Архивист передает мне кейс. Открыв его, я вижу стерильные пробирки и упакованные в пластик шприцы. — Начинай, — говорит он мне. — Уговор есть уговор. Когда ты закончишь, таблетки будут у тебя. Больше тебе ничего не нужно знать.
Он прав. Я даже не стараюсь понять сложную систему сделок и комиссий. И уж конечно я не хочу знать, какую цену заплатили эти люди, чтобы оказаться здесь. Одобрена ли эта сделка другими архивистами, или этот человек ведет торговлю за их спинами?
Во что я ввязался? Ведь я даже не подозревал, что черный рынок крови будет платой за синие таблетки.

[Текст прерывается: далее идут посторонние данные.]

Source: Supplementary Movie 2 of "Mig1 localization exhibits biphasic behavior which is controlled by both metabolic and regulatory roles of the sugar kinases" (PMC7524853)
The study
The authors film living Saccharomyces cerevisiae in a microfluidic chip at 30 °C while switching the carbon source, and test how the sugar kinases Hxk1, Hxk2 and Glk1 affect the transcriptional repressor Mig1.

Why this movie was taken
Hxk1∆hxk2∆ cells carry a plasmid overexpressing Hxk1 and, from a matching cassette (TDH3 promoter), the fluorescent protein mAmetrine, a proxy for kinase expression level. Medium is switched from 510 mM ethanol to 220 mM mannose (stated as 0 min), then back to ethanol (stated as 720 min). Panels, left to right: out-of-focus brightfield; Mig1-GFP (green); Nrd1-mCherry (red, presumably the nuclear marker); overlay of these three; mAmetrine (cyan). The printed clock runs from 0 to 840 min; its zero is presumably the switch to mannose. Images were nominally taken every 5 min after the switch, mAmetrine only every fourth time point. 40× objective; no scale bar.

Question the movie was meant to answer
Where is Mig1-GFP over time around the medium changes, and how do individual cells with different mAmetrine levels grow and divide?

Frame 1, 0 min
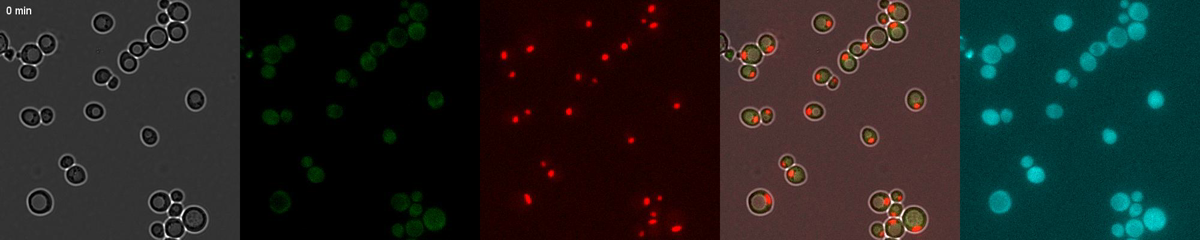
Each yeast cell here links sugar uptake to gene control. When fermentable sugar is plentiful, the kinase Snf1 is normally held inactive and dephosphorylated Mig1 enters the nucleus to repress genes for using other carbon sources. On ethanol, active Snf1 phosphorylates Mig1, which is exported. Mannose enters through hexose transporters and must be phosphorylated before glycolysis can use it. These cells lack native Hxk1 and Hxk2, so plasmid Hxk1 supplies that step, along with any Glk1 present, which is known to accept mannose. The switch tests whether Hxk1 dose shapes Mig1 localization and growth.

At the clock's zero, the cells look derepressed, as expected in ethanol: Mig1-GFP is faint and spread through the cell bodies, with no concentration at the compact Nrd1-marked nuclei. In some larger cells Nrd1 lies near the periphery, probably because a large vacuole displaces the nucleus.

The cells already differ in mAmetrine, implying unequal Hxk1 expression, probably through plasmid copy number. In the close-up, an isolated cell is dimmer than the larger member of a nearby pair. Some GFP-channel variation could be mAmetrine bleed-through, so nuclear enrichment matters more than brightness. Small cells attached to larger ones suggest budding, but one frame cannot show whether they are dividing.

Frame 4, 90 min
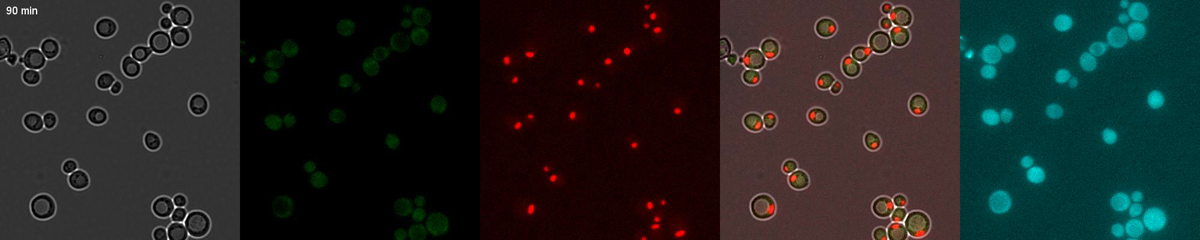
Ninety minutes on the clock, these cells still behave as ethanol-adapted cells: they neither move Mig1 into the nucleus nor resume growth. Mig1-GFP stays faint and diffuse, with no build-up at the Nrd1-marked nuclei at 30, 60 or 90 min. Yeast given abundant glucose import Mig1 quickly and almost in step, with little difference between cells in response time (PMC5460408), so slow nuclear transport is an unlikely explanation.

The small cells next to larger ones do not enlarge and no new buds appear, so the pairs may be arrested or already divided. The simplest reading is that mannose has not yet reached the cells. Images come every 30 min rather than the 5 min stated for after the switch, and the wild-type cells of the companion movie, on the same clock, also keep Mig1 diffuse. A metabolic delay in the mutants is therefore not needed to explain the quiet.

In one large cell the nucleus moves gradually around the vacuole's edge, supporting vacuolar displacement, though the whole cell may be rotating. The mAmetrine image has not been refreshed since the start, so it cannot show whether expression changed.

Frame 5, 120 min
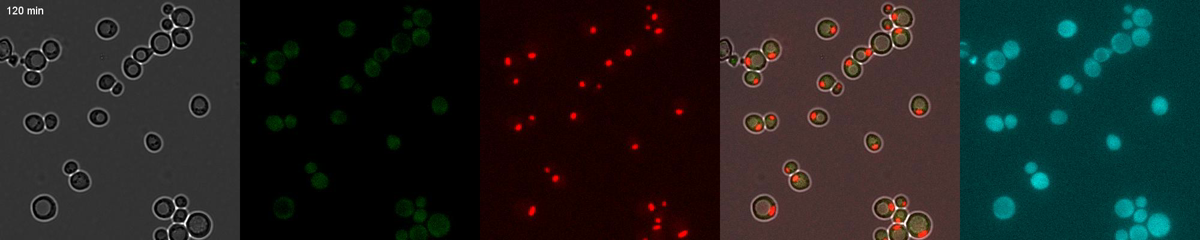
At two hours on the clock, the cells still show no sign that a fermentable sugar has arrived. Mig1-GFP remains faint and diffuse at the Nrd1-marked nuclei, and no new buds or clear enlargement are visible. Several small-and-large pairs have an Nrd1 spot in each partner. This favours nuclear division having already finished over buds stalled before mitosis, although cell separation cannot be judged here.

The refreshed mAmetrine image shows that expression differences mostly persist: the isolated cell is still dimmer than its bright neighbours. The smaller member of one pair is now closer in brightness to its partner, perhaps through continued synthesis or maturation of mAmetrine, although a focus change could contribute. If mAmetrine tracks Hxk1, low kinase expression cannot explain the lack of response, because bright cells also lack nuclear Mig1 and visible growth. The wild-type companion cells, with their own hexokinases, are equally unresponsive over these two hours, so the medium is more likely still ethanol than the mutants blocked after mannose phosphorylation.

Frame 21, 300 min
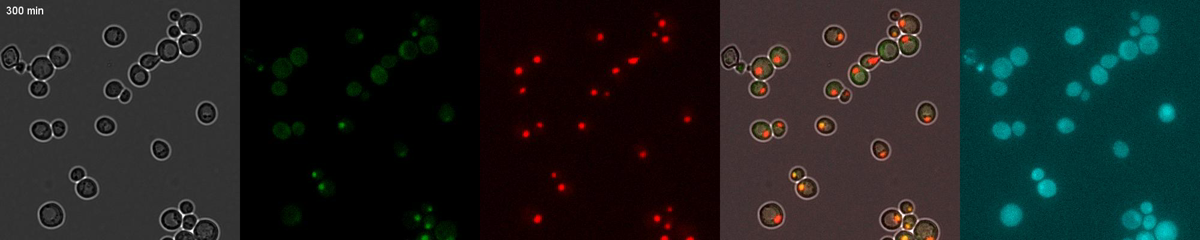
The yeast now respond as if fermentable sugar has arrived: Mig1 is still diffuse at 240 min but concentrated at Nrd1-marked nuclei in nearly all cells at 245 min. This fits Snf1 inactivation and Mig1 dephosphorylation. Image spacing also shortens to 5 min at 240 min, so mannose probably arrived then.

Many cells do not hold the response. The left cluster loses most of its nuclear signal within 5 min, and by 280 min only about half the cells keep a spot. At 300 min it is clear mainly in the isolated cell, one pair, part of the lower cluster and a few cells at the far end of the upper chain. Wild-type cells in the companion movie still hold strong nuclear Mig1 at 300 min, so rapid exit belongs to these mutants rather than to mannose itself. Perhaps mannose phosphorylation drains ATP and reactivates Snf1 in the cells that lose it.

Mig1 retention does not follow mAmetrine: the isolated cell was among the dimmest beforehand, while a bright lone cell gains little nuclear Mig1. Between 240 and 260 min the isolated cell's mAmetrine jumps while the nearby pair dims. That is too fast for protein turnover and opposite in neighbours, so a pH change is as plausible as focus. No new buds are evident.

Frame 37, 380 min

— Вы рискуете быть пойманными, — говорю я.
— Нет. Все будет нормально.
— Пожалуйста, — просит женщина. — Мне нужно возвращаться домой.
Я надеваю перчатки и готовлю шприц. Все это время она стоит с закрытыми глазами. Я ввожу иглу в вену у сгиба локтя. Женщина испуганно вскрикивает. — Я почти закончил, — успокаиваю ее. — Потерпите. — Я вытягиваю шприц и разглядываю. Ее кровь темная.
— Спасибо, — говорит женщина. Архивист протягивает ей кусочек ваты, которой она зажимает внутреннюю сторону руки.